11. The system of claim 1, wherein the store owner is an influencer and the recommendation engine is configured to recommend products based at least in part on a social media feed of the influencer.
12. The method of claim 3, wherein the user interface presented to the customer is dynamically generated to highlight the added selection of products based on the customer's previous browsing behavior or purchase history.
13. The system of claim 1, wherein a product or service is associated with an inventory of advertisements configured to promote the product or service.
14. The system of claim 2, wherein the recommendation engine is configured to perform A/B testing on products recommended by the machine learning system.
15. The system of claim 2, wherein the characteristics of the e-commerce store include: A/B test results, past sales data, data used to identify customers, store organization, out of stock inventory, current listed inventory, store theme, or social media feed.

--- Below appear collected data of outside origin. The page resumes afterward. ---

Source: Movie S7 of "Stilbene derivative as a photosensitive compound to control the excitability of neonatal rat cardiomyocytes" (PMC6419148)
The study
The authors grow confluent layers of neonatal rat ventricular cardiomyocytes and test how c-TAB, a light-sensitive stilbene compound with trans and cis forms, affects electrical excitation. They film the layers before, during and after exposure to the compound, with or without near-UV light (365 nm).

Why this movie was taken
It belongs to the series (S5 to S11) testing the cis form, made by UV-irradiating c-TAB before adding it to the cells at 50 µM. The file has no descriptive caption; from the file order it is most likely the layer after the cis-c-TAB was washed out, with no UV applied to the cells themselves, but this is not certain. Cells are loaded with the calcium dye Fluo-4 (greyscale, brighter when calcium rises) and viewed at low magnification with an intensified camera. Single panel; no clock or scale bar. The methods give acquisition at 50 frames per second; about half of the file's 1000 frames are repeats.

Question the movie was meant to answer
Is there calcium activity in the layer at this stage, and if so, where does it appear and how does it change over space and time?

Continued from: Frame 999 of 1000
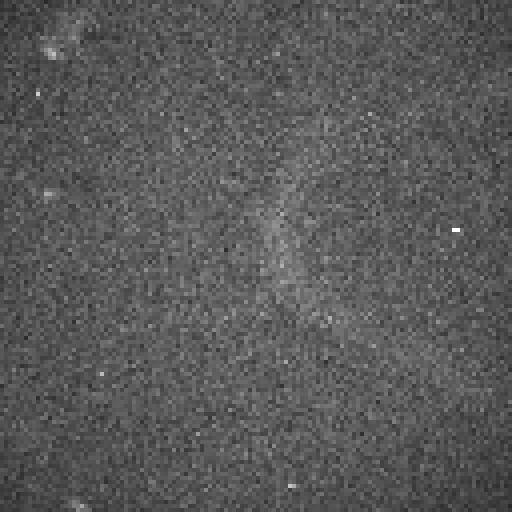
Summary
The cardiomyocyte sheet works as a coupled excitable tissue. A depolarised cell passes gap-junction current to its neighbours; in cells brought to threshold, calcium entry triggers sarcoplasmic reticulum release, which Fluo-4 reports before pumps and exchangers clear it. At the stated acquisition rate, with evenly spread repeats, 100 frames last about one second.

A wave enters around frame 67 (0.7 s). Its tongue hesitates near frames 97–103, breaks through by frame 113 and fans out by frame 133, while a sideways lobe turns back toward the entry edge. The core relaxes from about frame 147; sparse marginal fronts survive past frame 179 (1.8 s) and end near frame 237 (2.4 s). The sheet rests through frame 557.

A second wave enters around frame 649 (6.5 s), repeats the hesitation, reaches deep tissue by frame 701 and recedes to the margins by frame 763. It ends near frame 800 (8.0 s), and rest continues to frame 999. Neither turning lobe re-excites the original path. Throughout, scattered single cells fire on their own without starting a wave.

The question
Yes. The layer produces two propagated calcium waves 5.8 seconds apart, both entering from the same edge beyond the field. Frames 1, 557 and 999 show the sheet at rest; frames 91–179 and 673–763 show the waves, with frames 133 and 711 showing closely matched active regions. Each wave needs about 0.6 s to run from the entry edge to the far side, spreads more slowly sideways, and thins out at the margins. A second, local kind of activity is the firing of at least a dozen isolated cells, many with intervals between about 1.4 and 3.8 s.

The movie answers clearly that activity exists, where it appears, in what order and how often. It gives no absolute speed, because no scale is given. The neighbouring recordings fit a washout reading: S5 shows waves about 3.4 s apart, and S6 shows no wave in 10 s although single cells still fire. Their labels are inferred from file order and their fields do not match this one, so the slower rate here cannot be assigned to c-TAB.

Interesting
1. Both beats pause for about 0.06–0.08 s at the same narrow tongue until neighbouring cells fire, and local activation times repeat to within a few hundredths of a second across most of the field. This suggests a source-sink mismatch at a stable structural or coupling defect. The repeated pause is well supported; its cause is moderately likely. Map voltage and connexin-43 in the same field, and pace from another side.

2. Isolated points recur with the shape of calcium transients, some with steady rhythms (one about every 1.8 s). Some sites also join the waves; others ignore them. They are probably spontaneously active cells too weakly coupled to drive their neighbours, though a single cell cannot be resolved. Separately, the bright specks within the two waves match closely (frames 133 and 711) but do not match those in other recordings from this series, so they belong to this tissue rather than to the detector. Confidence is high that both are biological, moderate on the coupling explanation. Test it with dye transfer between those cells and their neighbours.

3. The faint central arc drifts by about 7% of the field's width over the movie, and the broad part of one corner patch fades after about frame 860. Neither follows the beats. Drifting illumination or moving out-of-focus material is likelier than slow calcium elevation. Confidence is moderate; refocus during rest and compare with a calcium-insensitive dye.

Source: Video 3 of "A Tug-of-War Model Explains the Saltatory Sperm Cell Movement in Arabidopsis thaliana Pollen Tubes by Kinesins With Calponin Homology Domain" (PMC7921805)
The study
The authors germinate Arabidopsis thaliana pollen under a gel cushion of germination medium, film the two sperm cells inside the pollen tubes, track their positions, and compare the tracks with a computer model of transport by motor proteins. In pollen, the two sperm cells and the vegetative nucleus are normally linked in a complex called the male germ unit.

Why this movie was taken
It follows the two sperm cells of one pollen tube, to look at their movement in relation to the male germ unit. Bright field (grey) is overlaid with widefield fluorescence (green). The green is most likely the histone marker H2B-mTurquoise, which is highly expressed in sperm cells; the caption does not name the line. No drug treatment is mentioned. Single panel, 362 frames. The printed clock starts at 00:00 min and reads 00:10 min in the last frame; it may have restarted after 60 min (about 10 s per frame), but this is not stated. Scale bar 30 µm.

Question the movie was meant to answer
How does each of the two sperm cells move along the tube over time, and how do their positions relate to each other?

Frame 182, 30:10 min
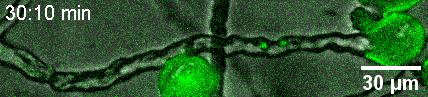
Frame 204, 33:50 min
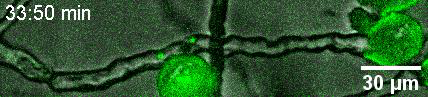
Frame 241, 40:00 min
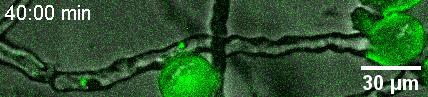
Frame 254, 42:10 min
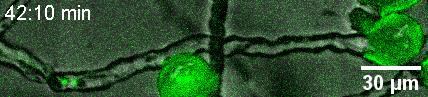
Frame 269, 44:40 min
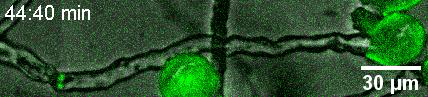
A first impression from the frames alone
The sperm pair repeatedly splits over tens of µm and re-forms at 2-5 µm spacing. Seen: the sperm stay within about 3-11 µm until about 30:10, then part by up to about 75 µm, meet at 41:10, pair at the bend from 42:10 to 46:00, part by 105-110 µm, and pair again by 59:40. Known: the male germ unit is usually treated as a physically connected complex. Inference: a 110 µm excursion is many sperm lengths, so the link must be lost, extraordinarily extensible, or able to re-form by adhesion when the cells meet. Repeated close pairing after such gaps is the unexplained part. Meeting at common stall sites is the simplest alternative.

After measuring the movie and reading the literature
Separated sperm cells meet again, perhaps by chance
In one pollen tube the two sperm cells drift up to about 110 µm apart and come close again four times, which is about as often as two independent travellers stalling at the same narrow spot would meet, although one meeting lasted unusually long.

What could not be tested: membrane contact, a second dissociated pair, and a full independent-cargo simulation. One test went against my reading and is given below.

In a pollen tube the two sperm cells normally travel as a linked pair. Here, in one tube, the link appears to fail. The nuclei move as a unit until about frame 181, then come apart. From frame 199 they are more than 20 µm apart in 114 of 164 steps, reaching 74 µm at frame 224 and 111 µm at frame 331. The signal is strong and no frames are spliced. The first reader's observation holds with corrections: four close episodes follow the split (frames 193-196, 248-249, 254-281, 359-362), three lasting only 2-4 frames.

Does the re-pairing need a special explanation? Its frequency does not. The tube has a narrow neck that neither sperm is seen to pass, and both stall there. I slid one track in time against the other, keeping each cell's habits but destroying coordination. Independent tracks gave 4.8 encounters (4 seen) and 12.8% close time (21.0% seen, p = 0.23). The same statistic recognises the linked pair before the split. All three completed contacts ended in separation.

Its duration may. The 28-frame neck episode exceeds about 99% of shifts (p = 0.011, uncorrected), the cells left the neck together, and close-range velocities after the split still correlate (r = 0.64, 38 steps). The final meeting, away from the neck, ended with both nearly still, but the movie stops. The test is weak with one pair, and a shared stream could also produce joint motion. Speeds of distant cells correlate slightly (r = 0.21), but my bright-field tests of streaming failed or lacked a control. So chance meeting is favoured at about 0.65, and temporary sticking is open. A tether surviving 111 µm is unlikely.

The other movies show only linked pairs at about 4 µm, so nothing here extends beyond this tube.

The source paper reports dissociation and independent motion from this movie, but not the re-meetings. Ge et al. 2011, cited for sperm separation by warmth, could not be opened.

A by-product matters for reuse. All eight panels of Figure 2B match every seventh movie frame from 332 back to 283, in reverse (rms 1.4 px against 30.7 px forward); Figure 2A runs forward at the same step. The figure's 20 s corresponds to 70 s on the movie clock. Bleaching supports the movie's direction. Speeds, up to 3.1 µm/s on the printed clock against about 10 nm/s in Table 1, need caution.

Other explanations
(1) Temporary re-adhesion on contact, about 0.2. For: the long neck episode (1 of 4), joint departure, close-range velocity correlation after the split, the final joint stop. Against: 3 of 3 completed contacts ended in separation, two of them after 2-4 frames; speeds within the frame 193-194 encounter were unequal (-1.49 and -0.41, then -0.30 and -1.11 µm/s); meeting number not above chance. (2) A persistent, very extensible tether, about 0.03. For: repeated return; r = -0.23 above 50 µm. Against: stretch to 110 µm; signed velocities beyond 20 µm are not anti-correlated beyond shifts (p = 0.30). (3) A common driver such as streaming bursts, about 0.3 as a contributor, not exclusive. For: steps up to 3.1 µm/s on the printed clock; beyond 20 µm log speeds correlate at r = 0.21, above all tested shifts. Against or inconclusive: lumen activity did not follow sperm speed beyond chance (p = 0.15) and the off-tube control correlated too; local organelle displacement rho 0.11-0.14 with 51-52% same sign, no positive control. If true, this would break the strict independence of the two tracks without any adhesion. (4) Artefact, <0.03: two clean continuous tracks.

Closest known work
Nearest opened: PMC7921805 (source), same movie; reports dissociation and independent motion. Left as new: only the measured separations, the count of 4 meetings and the chance test, in one tube. Ge et al. 2011 Planta (not in PMC, NOT opened; known through citations in PMC7921805, PMC8062503 and PMC11828830): warmth dissociates the Arabidopsis male germ unit and sperm travel individually; whether it reports re-meeting could not be checked, so no claim of first report is made. PMC8062503 (opened at passages): says heat-induced transport defects come with separation of the sperm pair; no re-pairing in passages read. PMC11828830 (opened at passages): electron microscopy of the interlocked sperm-sperm border; says elevated temperature separates sperm. PMC11211427 (opened at passages): germ unit oscillates when the cytoskeleton is disturbed; no sperm-sperm splitting in passages read. PMC9729840 (opened at passages): vegetative nucleus separated from sperm in mutants, a different pair. PMC10346980 (opened at passages): actomyosin-dependent lipid droplet movement in pollen tubes; no speed figure found. PMC11286290 (search abstract only): germ unit linkage in gum mutants.

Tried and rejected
Splices or duplicate frames (none). Adhesion by total close time, episode count and close time off the neck: all within the shift null, so not shown, but the test is weak and the longest episode went the other way (p = 0.011). Tether by anti-correlated velocity when far apart (not significant). Streaming by bright-field lumen activity (p = 0.15; the off-tube control region also correlated, rho 0.15, so the measure is not trustworthy). Local organelle cross-correlation (weak; 10 s sampling too coarse for µm/s motion; no positive control; uninformative). Identity through fused frames 248, 256, 258-259 and 270-277 cannot be kept, so 'which cell left' is not claimed.

16. The system of claim 1, wherein the store parser is further configured to analyze inventory and sales data from other independent e-commerce stores and sources, including but not limited to, wholesale suppliers and manufacturers.
17. The system of claim 2, wherein the product browser provides a user interface that allows the store owner to simulate potential sales outcomes based on the recommended products before making a selection.
18. The method of claim 3, wherein the automatic addition of the selection of products to the e-commerce store includes optimization of the store's navigation and product categorization based on the added products and products of the current inventory which the added products are expected to cross-sell well with.
19. The method of claim 3, wherein the generation of a data record indicating sources of the selected products or services includes tracking of inventory levels and reorder points for each product, facilitating automatic reordering from suppliers when inventory is low.
20. The method of claim 3, wherein addition of a product or service to an e-commerce store includes receiving an inventory of advertisement to promote the e-commerce store.
21. The method of claim 3, wherein the received characteristics further include characteristics of a related physical store.